Exercise:
Draw out every line with the word "objects" from the listing below.

Data provided:
▬▬▬

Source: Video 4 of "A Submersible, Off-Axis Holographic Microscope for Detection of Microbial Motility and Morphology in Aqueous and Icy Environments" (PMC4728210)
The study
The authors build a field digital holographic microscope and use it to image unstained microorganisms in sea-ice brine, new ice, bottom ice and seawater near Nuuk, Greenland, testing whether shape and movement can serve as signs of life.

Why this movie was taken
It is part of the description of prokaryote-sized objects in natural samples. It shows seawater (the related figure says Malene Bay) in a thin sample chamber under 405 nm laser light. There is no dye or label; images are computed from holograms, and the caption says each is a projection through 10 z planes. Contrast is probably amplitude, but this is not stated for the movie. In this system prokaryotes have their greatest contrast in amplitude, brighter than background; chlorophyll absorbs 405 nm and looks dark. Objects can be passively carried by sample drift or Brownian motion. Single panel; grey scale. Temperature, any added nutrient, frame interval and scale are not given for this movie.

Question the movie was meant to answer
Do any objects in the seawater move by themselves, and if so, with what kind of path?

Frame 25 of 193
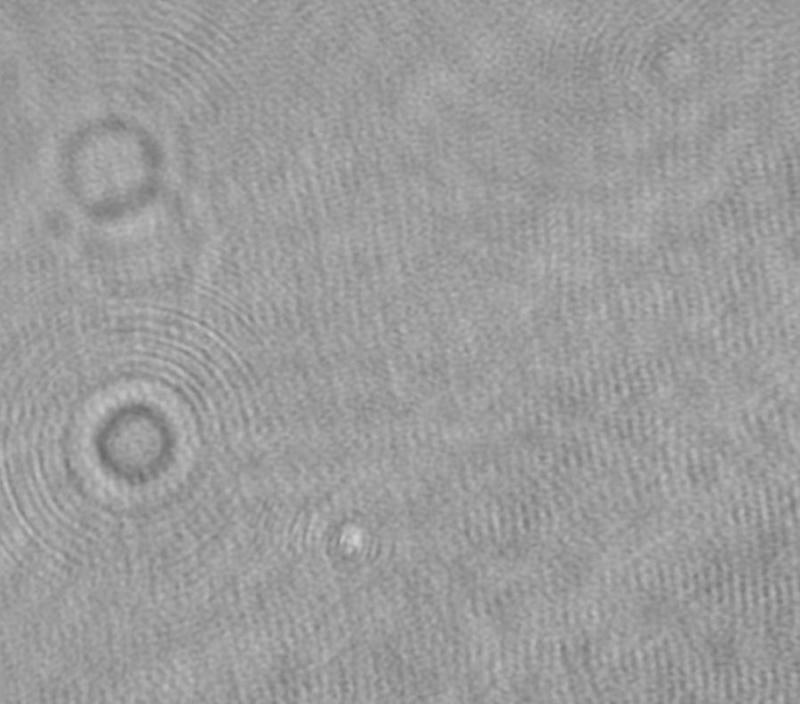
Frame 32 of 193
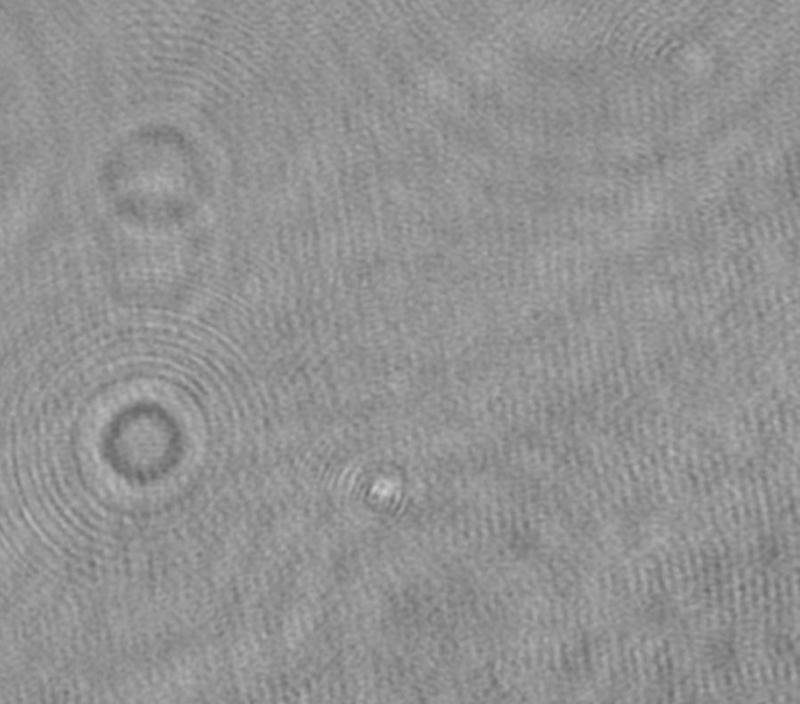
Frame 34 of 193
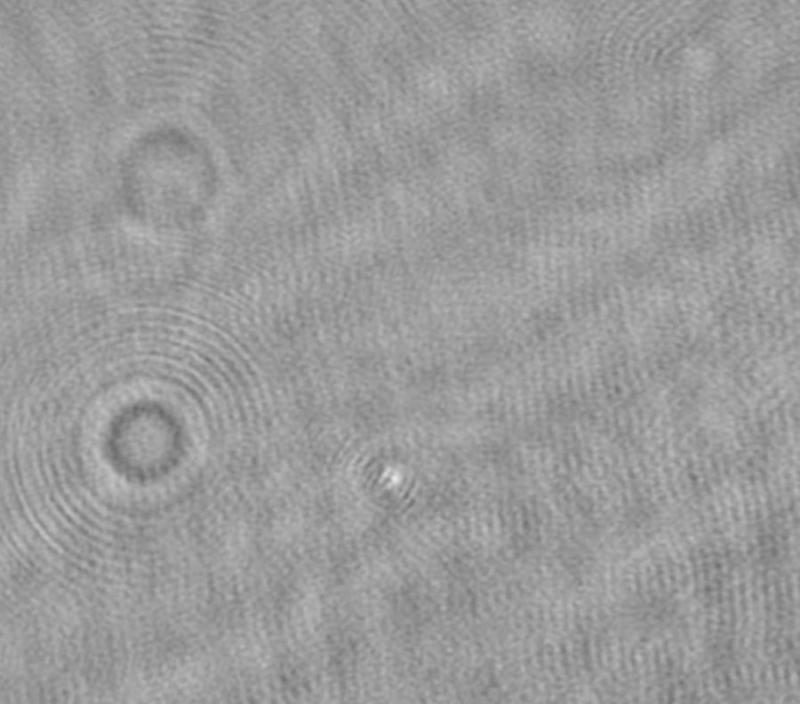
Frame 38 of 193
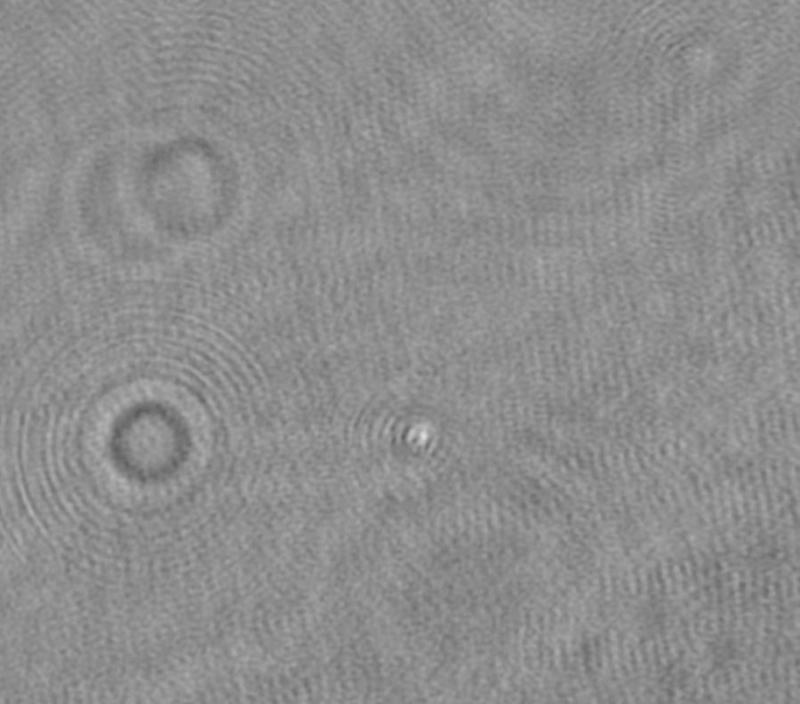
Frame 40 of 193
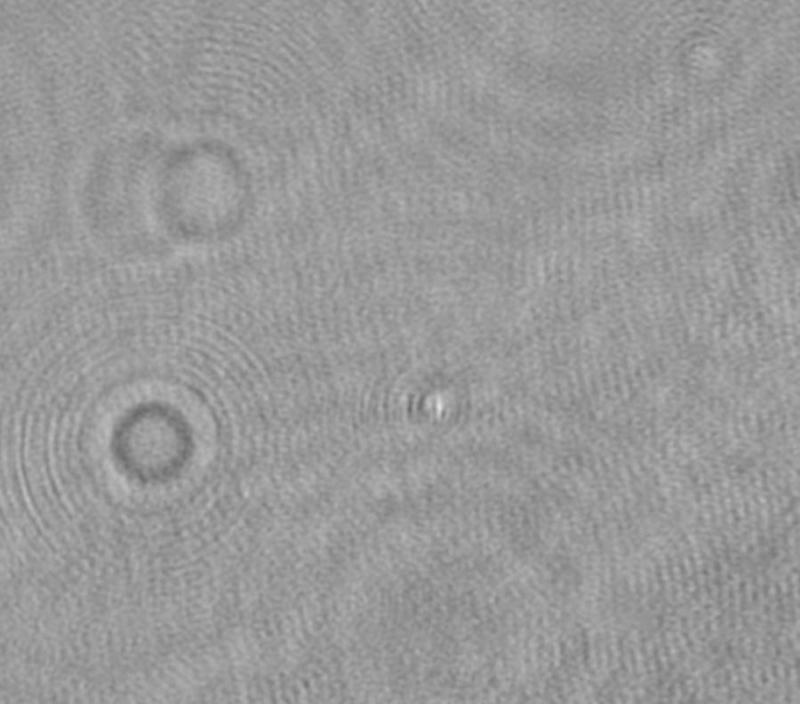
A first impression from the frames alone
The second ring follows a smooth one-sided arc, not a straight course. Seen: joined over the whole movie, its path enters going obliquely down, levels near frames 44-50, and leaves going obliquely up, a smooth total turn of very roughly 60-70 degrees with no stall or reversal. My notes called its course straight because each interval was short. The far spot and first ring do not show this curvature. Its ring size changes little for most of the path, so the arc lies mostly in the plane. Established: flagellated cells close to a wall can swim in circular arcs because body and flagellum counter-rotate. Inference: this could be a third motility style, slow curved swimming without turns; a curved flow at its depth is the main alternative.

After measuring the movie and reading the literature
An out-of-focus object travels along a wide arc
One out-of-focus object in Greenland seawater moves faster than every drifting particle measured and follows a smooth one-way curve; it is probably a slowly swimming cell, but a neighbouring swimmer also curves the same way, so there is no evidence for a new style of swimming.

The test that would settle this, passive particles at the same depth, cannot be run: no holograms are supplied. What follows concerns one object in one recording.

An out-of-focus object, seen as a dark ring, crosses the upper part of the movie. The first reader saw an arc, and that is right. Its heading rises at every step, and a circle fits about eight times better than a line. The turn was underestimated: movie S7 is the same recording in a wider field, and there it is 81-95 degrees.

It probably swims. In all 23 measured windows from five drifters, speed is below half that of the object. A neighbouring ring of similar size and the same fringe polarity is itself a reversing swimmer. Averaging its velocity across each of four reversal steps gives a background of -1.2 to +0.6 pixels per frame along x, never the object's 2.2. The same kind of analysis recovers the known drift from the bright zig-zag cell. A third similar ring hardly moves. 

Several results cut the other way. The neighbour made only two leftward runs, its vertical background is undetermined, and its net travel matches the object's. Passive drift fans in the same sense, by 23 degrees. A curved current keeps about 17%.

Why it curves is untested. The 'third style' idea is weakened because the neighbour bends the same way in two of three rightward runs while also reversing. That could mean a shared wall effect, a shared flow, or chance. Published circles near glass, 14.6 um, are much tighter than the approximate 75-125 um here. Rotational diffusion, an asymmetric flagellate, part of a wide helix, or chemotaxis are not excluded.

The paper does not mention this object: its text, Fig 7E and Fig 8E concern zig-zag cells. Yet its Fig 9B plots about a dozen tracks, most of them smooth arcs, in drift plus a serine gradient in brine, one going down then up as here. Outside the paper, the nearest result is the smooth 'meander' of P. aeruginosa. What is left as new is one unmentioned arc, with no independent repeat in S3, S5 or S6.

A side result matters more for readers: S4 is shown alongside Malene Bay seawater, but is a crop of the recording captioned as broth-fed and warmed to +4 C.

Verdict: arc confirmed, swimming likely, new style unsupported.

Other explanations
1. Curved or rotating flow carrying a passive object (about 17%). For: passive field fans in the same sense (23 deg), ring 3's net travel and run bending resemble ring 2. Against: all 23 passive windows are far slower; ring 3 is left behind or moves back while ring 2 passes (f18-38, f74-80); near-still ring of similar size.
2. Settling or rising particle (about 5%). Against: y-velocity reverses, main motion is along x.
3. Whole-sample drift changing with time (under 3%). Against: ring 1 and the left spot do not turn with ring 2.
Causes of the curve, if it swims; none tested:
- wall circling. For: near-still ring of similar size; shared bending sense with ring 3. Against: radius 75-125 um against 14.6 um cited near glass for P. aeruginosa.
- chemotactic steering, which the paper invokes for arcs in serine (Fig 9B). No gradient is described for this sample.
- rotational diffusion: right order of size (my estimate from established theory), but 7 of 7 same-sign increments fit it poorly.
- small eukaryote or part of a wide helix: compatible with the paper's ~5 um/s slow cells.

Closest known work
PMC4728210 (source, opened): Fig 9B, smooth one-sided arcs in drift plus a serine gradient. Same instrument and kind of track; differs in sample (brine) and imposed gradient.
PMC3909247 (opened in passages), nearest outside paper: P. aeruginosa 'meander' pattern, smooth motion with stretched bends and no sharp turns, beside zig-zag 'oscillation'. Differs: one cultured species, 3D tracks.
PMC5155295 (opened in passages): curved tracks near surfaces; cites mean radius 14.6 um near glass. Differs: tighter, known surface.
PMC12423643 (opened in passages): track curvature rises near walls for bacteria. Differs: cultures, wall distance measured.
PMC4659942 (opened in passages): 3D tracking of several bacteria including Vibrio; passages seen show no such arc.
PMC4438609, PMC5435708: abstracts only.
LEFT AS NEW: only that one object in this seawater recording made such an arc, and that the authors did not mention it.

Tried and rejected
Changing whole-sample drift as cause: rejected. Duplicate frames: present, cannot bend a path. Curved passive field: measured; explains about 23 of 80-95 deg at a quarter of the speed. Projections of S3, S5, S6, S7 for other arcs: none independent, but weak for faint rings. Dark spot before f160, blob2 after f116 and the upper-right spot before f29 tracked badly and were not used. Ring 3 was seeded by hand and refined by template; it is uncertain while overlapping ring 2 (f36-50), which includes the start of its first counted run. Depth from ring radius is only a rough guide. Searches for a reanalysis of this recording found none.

▬▬▬

Written answer:
It is part of the description of prokaryote-sized objects in natural samples. It shows seawater (the related figure says Malene Bay) in a thin sample chamber under 405 nm laser light. There is no dye or label; images are computed from holograms, and the caption says each is a projection through 10 z planes. Contrast is probably amplitude, but this is not stated for the movie. In this system prokaryotes have their greatest contrast in amplitude, brighter than background; chlorophyll absorbs 405 nm and looks dark. Objects can be passively carried by sample drift or Brownian motion. Single panel; grey scale. Temperature, any added nutrient, frame interval and scale are not given for this movie.
Do any objects in the seawater move by themselves, and if so, with what kind of path?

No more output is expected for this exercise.